聞き始めてもう金縛りにあったみたいに止められず、結局そのまま最後のパッサカリアまで聞いてしまった。いや凄い演奏だ。構えの大きさがもうその辺の指揮者と格が違うと言うべきだろうか?
チェリビダッケの弟子だった知り合いの指揮者に彼のことを聞いた時、ホールによって響きが異なり、そのホールに一番あった演奏、バランスが大切だと言っていたことを思い出した。
東京文化会館でのライブ。そのホール・トーンを生かしたテンポ設定なのだろう。ゆったりとしたテンポがアンサンブル全体の集中力によって決して間延びせず、次から次へとフレーズが繋がっていく。そしてそれが大きなうねりをもたらしているのだ。
録音はライブながら素晴らしいもので、技術陣も大いに賞賛されてよいだろう。
しかし、このカンタービレ、時折思い切ったラレンタンドやリタルダンドをいれて、深い呼吸(ブレス)からくり出すフレーズの素晴らしさ!!速いテンポの部分をぐいぐいとドライブしつつ、聞かせどころでグイッとブレーキをかけて音楽の緊張を引き出す…。
第2楽章のフワリと宙に浮かぶような出だしをこんな風に聞かせたのは、フルトヴェングラー以来ではないだろうか?
最近、私はシュナイト指揮神奈川フィルの演奏でこの作品の名演を堪能したばかりだが、あの感動は実演なのでまた次元が違うので比べられないけれど、CDで聞くものとしてはまさにベストの演奏だと思う。

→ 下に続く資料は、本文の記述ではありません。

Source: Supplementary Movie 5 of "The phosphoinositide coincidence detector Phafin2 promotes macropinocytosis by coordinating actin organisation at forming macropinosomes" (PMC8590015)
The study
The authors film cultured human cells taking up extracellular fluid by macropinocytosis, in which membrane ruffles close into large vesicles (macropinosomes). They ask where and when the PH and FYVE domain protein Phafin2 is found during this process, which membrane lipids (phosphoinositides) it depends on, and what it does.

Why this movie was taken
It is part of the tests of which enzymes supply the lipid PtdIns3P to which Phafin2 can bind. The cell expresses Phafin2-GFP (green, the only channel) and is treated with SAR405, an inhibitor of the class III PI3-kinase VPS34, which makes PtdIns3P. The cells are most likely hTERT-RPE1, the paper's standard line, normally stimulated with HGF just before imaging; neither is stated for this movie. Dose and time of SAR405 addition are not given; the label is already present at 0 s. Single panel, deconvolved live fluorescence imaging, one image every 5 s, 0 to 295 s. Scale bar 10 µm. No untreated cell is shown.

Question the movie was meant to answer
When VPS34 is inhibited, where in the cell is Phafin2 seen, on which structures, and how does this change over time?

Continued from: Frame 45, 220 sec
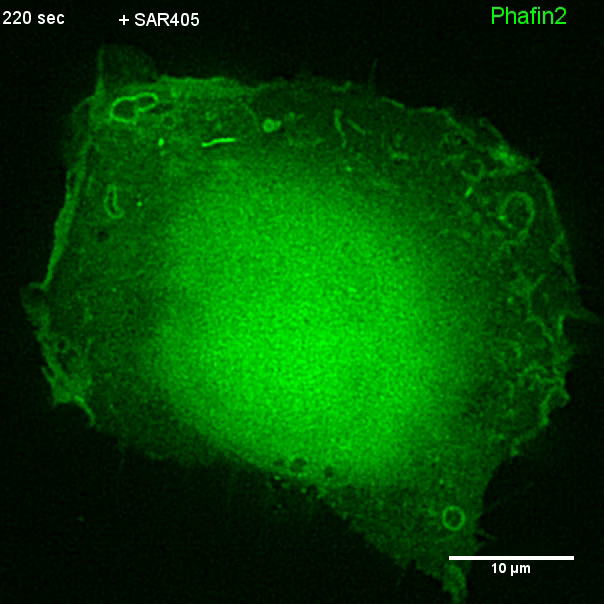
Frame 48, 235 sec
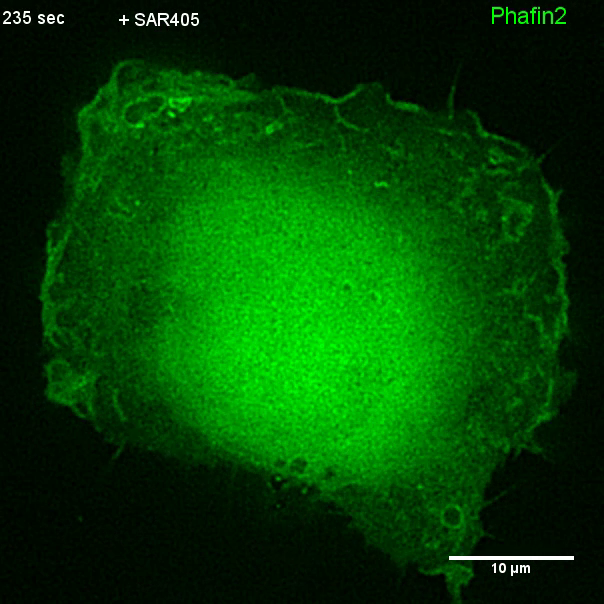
The paired macropinosome now behaves as one compartment while releasing Phafin2, with fresh loading beside it. Its rim is bright until 225 s, then dims by 230 s, about 25 s after it became distinct. The waist relaxes into a smoother oval about 3 µm long by 235 s, which supports fusion or unfolding into one vesicle. A compact Phafin2 spot stays on its rim from 225 s, perhaps a membrane fold or small domain, and does not detach.

Next to it, a crumpled patch appears at 230 s and brightens by 235 s, probably a newly closed, still squeezed macropinosome. Brightening beside a dimming neighbour argues against focus alone, so early recruitment continues under SAR405.

The isolated rod fades after 225 s and is gone by 235 s without opening into a ring, so its identity remains open. The older slender vesicle bends into two lobes, then leaves only faint arcs, fitting release or tilt. Across the cell, the 3 µm ring dents inward and crumples, while the tail macropinosome remains ringed after about 155 s.

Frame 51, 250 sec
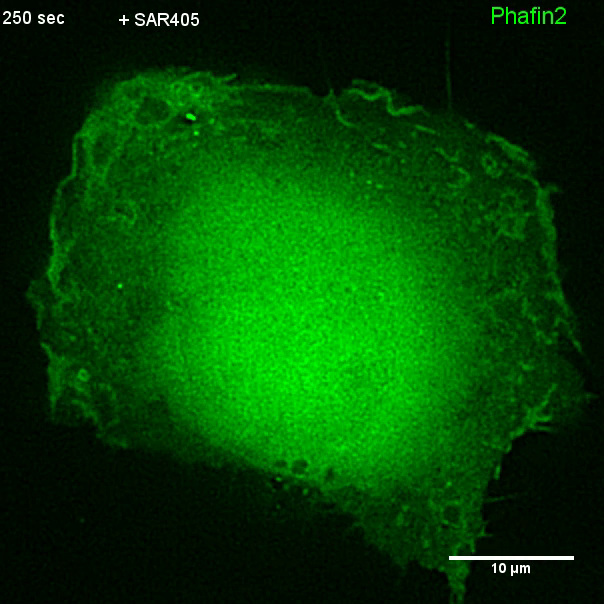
Phafin2 finishes leaving the large paired macropinosome, and the vesicle survives. Its rim is still outlined at 240 s and faint by 245 s, and by 250 s only a dark lumen about 2.5 µm wide remains, arguing against rupture or fusion back with the surface. The long-lived tail macropinosome follows: its ring is clear at 240 s, then fades to a weak outline around an intact lumen, after about 165 s. Both end in the same rimless state, probably by lipid turnover, though at very different ages.

The crumpled patch beside the pair forms a small ring at 240 s, then only a bright compact spot remains from 245 s. It may have shrunk or fragmented, so calling it a newly closed macropinosome is less secure.

A ring about 1 µm wide stands out at 250 s at the lower side margin, probably a new macropinosome recruiting Phafin2 despite SAR405, and small outlines under the opposite ruffled margin have been visible since 240 s. Loops along the upper margin are continuous with ruffles and are more likely folds. The slender vesicle's irregular rim returns at 245 s, favouring tilt over release.

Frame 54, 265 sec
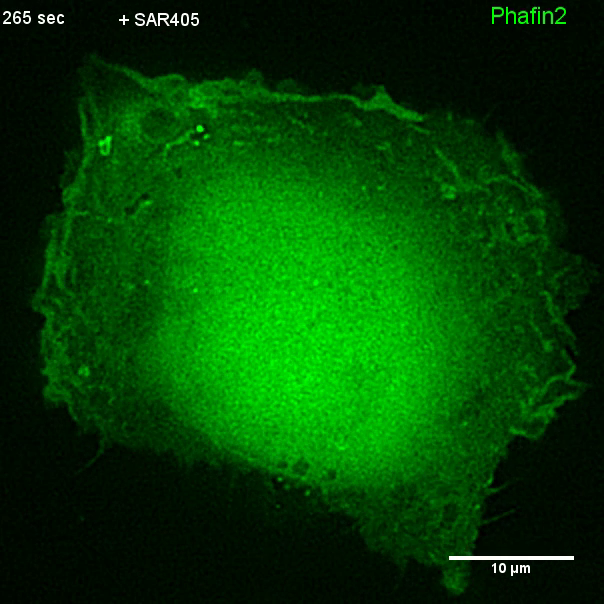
Phafin2 loads onto another membrane in the ruffled corner, so early recruitment still recurs under SAR405. Just inside the margin a crumpled patch appears at 260 s and by 265 s is a bright, folded outline about 1 by 1.5 µm, probably a newly closed macropinosome still squeezed by cortical actin. The large paired macropinosome nearby stays a rimless dark lumen, and the tail vesicle also regains no clear rim, so their release holds for this interval.

Beside the persistent compact spot, a thin bent process about 3 µm long appears at 255 s, is sharpest at 260 s and then weakens. It could be a tubule drawn from a small vesicle or a flattened membrane seen edge-on; no detachment is visible.

The slender vesicle changes from an irregular rim to an arc, then by 265 s to a short rod flanked by two small dark lumens. It has probably folded or divided rather than simply collapsed, with Phafin2 kept where the membranes meet. The small ring at the lower side margin compacts and brightens before dimming.

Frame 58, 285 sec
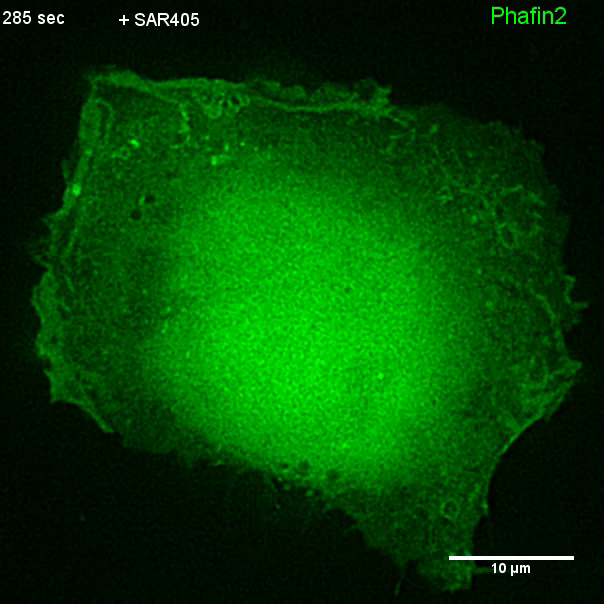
Phafin2 is loading onto a whole cluster of small compartments beneath the upper ruffle, so early recruitment persists under SAR405 to near the end of the movie. Crumpled rims at 270 s resolve into rings under 1 µm across by 275 s, and several crowd together by 285 s, probably new macropinosomes or one large folded cup. The crumpled macropinosome near the side margin smooths into a slender oval, and by 285 s a fainter round ring lies about 1 µm inward, probably the same vesicle.

The large rimless macropinosome keeps its lumen to 280 s, flanked by Phafin2-bearing strands, then is lost from view; collapse, fusion or departure from the plane are all possible. It stayed without Phafin2 for about 30 s. The bent process shortens and breaks up into spots, which could be tubule fission, although no detachment is resolved.

The two small dark lumens left by the slender vesicle remain, with a Phafin2 point beside them but no rim. The tail macropinosome, rimless for about 25 s, regains a small, bright ring at 285 s. Rebinding, refocusing or a folding, shrinking membrane would all fit, and its rimless state was not a secure endpoint.

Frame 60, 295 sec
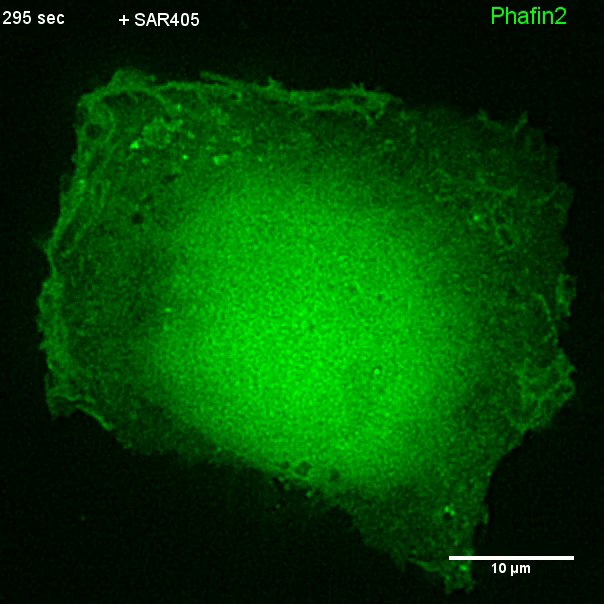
Phafin2 is still marking membranes when the movie ends. In the ruffled corner, faint arcs at 290 s gather by 295 s into a crumpled outline 2 to 3 µm wide beside a compact spot. It lies within about 1 µm of where the large rimless macropinosome was last seen, so it may be that vesicle crumpling and regaining Phafin2 rather than a new one. The ring cluster beneath the upper ruffle breaks up by 290 s; this nearly simultaneous loss makes one collapsing folded cup likelier, though defocus remains possible.

The tail ring crumples by 290 s, then leaves two bright spots beside a small dark lumen, so the vesicle has probably collapsed. As with the oval and the round macropinosome earlier, Phafin2 returned just before shrinkage.

Across the movie, early, usually transient binding near ruffles recurs under SAR405, so it probably does not need acute VPS34 activity, if inhibition was effective. Clear Phafin2-coated vesicles stay scarce deeper inside. In an untreated cell of the same study, Phafin2 returns to a macropinosome within about 45 s of leaving it and stays for at least 3 min; no such stable return is seen here, which fits loss of the VPS34-dependent endosomal phase.

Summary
Macropinocytosis turns actin-driven ruffles into fluid-filled vesicles whose membrane lipids change as they mature, and Phafin2 reads those lipids. Ruffling continued throughout under SAR405, and Phafin2 repeatedly came onto vesicles near the margin, with most of the rest apparently cytosolic. At 0 s it ringed two probable young macropinosomes. The round one lost its rim by 35–40 s but left a dark lumen, so Phafin2 probably dissociated from a surviving vesicle. New rings followed at 15–25 s, 50–70 s, in the tail from 80 s, and in a cluster along the side margin from 120 to 165 s. Many began crumpled and several rounded while still bound. Two vesicles loaded together at 205 s, apparently merged by 220 s and were rimless by 250 s. Binding often lasted about 25–40 s, but the tail vesicle kept a ring of varying strength for about 165 s. Some rimless vesicles briefly regained Phafin2 and then shrank (50–75, 75–85 and 285–295 s). A crumpled outline was forming at 295 s. Focus drift limits exact times.

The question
With SAR405 present, Phafin2 is seen on crumpled and round rings, probably new macropinosomes just inside ruffled margins (0, 70, 140 and 220 s), on compact spots and rods near them, and weakly along ruffles, where folded membrane may explain the signal. Binding is usually transient and recurs on new vesicles; the 0–40 s and 205–250 s sequences show loading or loss best. Early binding therefore probably does not need acute VPS34 activity, if inhibition was effective. Few distinct Phafin2 rings appear deeper inside. In untreated cells of the same study, inner vesicles carry lasting Phafin2 rings, and a macropinosome that loses Phafin2 regains it within about 45 s and keeps it for at least 3 min. Earlier work reports the same two phases, and that SAR405 rapidly removes Phafin2 from early, endosome-like macropinosomes [PMC8325962]. Here vesicles that lost Phafin2 mostly stayed bare or regained it only briefly, which fits the authors' reading that the first phase is VPS34-independent and the second is lost. The tail vesicle is the main exception. The movie has no endosome marker or PtdIns3P probe, and the early lipid source remains unknown.

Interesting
First, binding time varies several-fold within one cell. The tail vesicle outlasted most others, and its rim weakened at 145–160 s before strengthening again to about 220 s. Local lipid turnover, residual VPS34 activity, or changes of shape and focus could explain this. I am fairly sure of the difference, less of its cause. Tracking in 3D with PtdIns3P and PtdIns(3,4)P2 probes, with and without SAR405, would test it.

Second, several vesicles are crumpled when Phafin2 arrives and later become round (120–140 s). Cortical actin may squeeze them, with Phafin2 perhaps linked to its release, although the tail vesicle shows that binding does not require crumpling at the start. I am moderately sure of the pattern. Imaging actin alongside Phafin2, then removing Phafin2, would test the link.

Third, three vesicles shed Phafin2, regained it and then shrank to hooks, crescents or spots: the oval beside the heart-shaped vesicle, the round macropinosome and the tail vesicle. Failed maturation without VPS34 could make them collapse, but a ring also flattens to a rod and spots in an untreated cell of the same study, so SAR405 need not be the cause. Refocusing and folding membrane could mimic the return, so I am moderately sure of the shrinkage and less sure of rebinding. Following a fluid dye and a membrane marker through loss and return, with and without SAR405, would test it. Dark lumens beside the thick cell body, present from the start and mostly rimless, may be older macropinosomes stalled before the endosomal phase, though one was ringed briefly around 125–150 s.

これが、今タワーレコードで1050円で売っているのだ。確か最初に出た時はかなりの金額で、すでにシュトゥットガルト放送とのグラモフォン盤を持っていて、それほどのチェリの追っかけでない私は買わずにいたのだけれど、1050円は魅力的!
で購入してみて感動しまくっているのである。
第2楽章は完全にやられてしまった…。まだ在庫ありとあるので、興味をお持ちなら今のうちにどうぞ!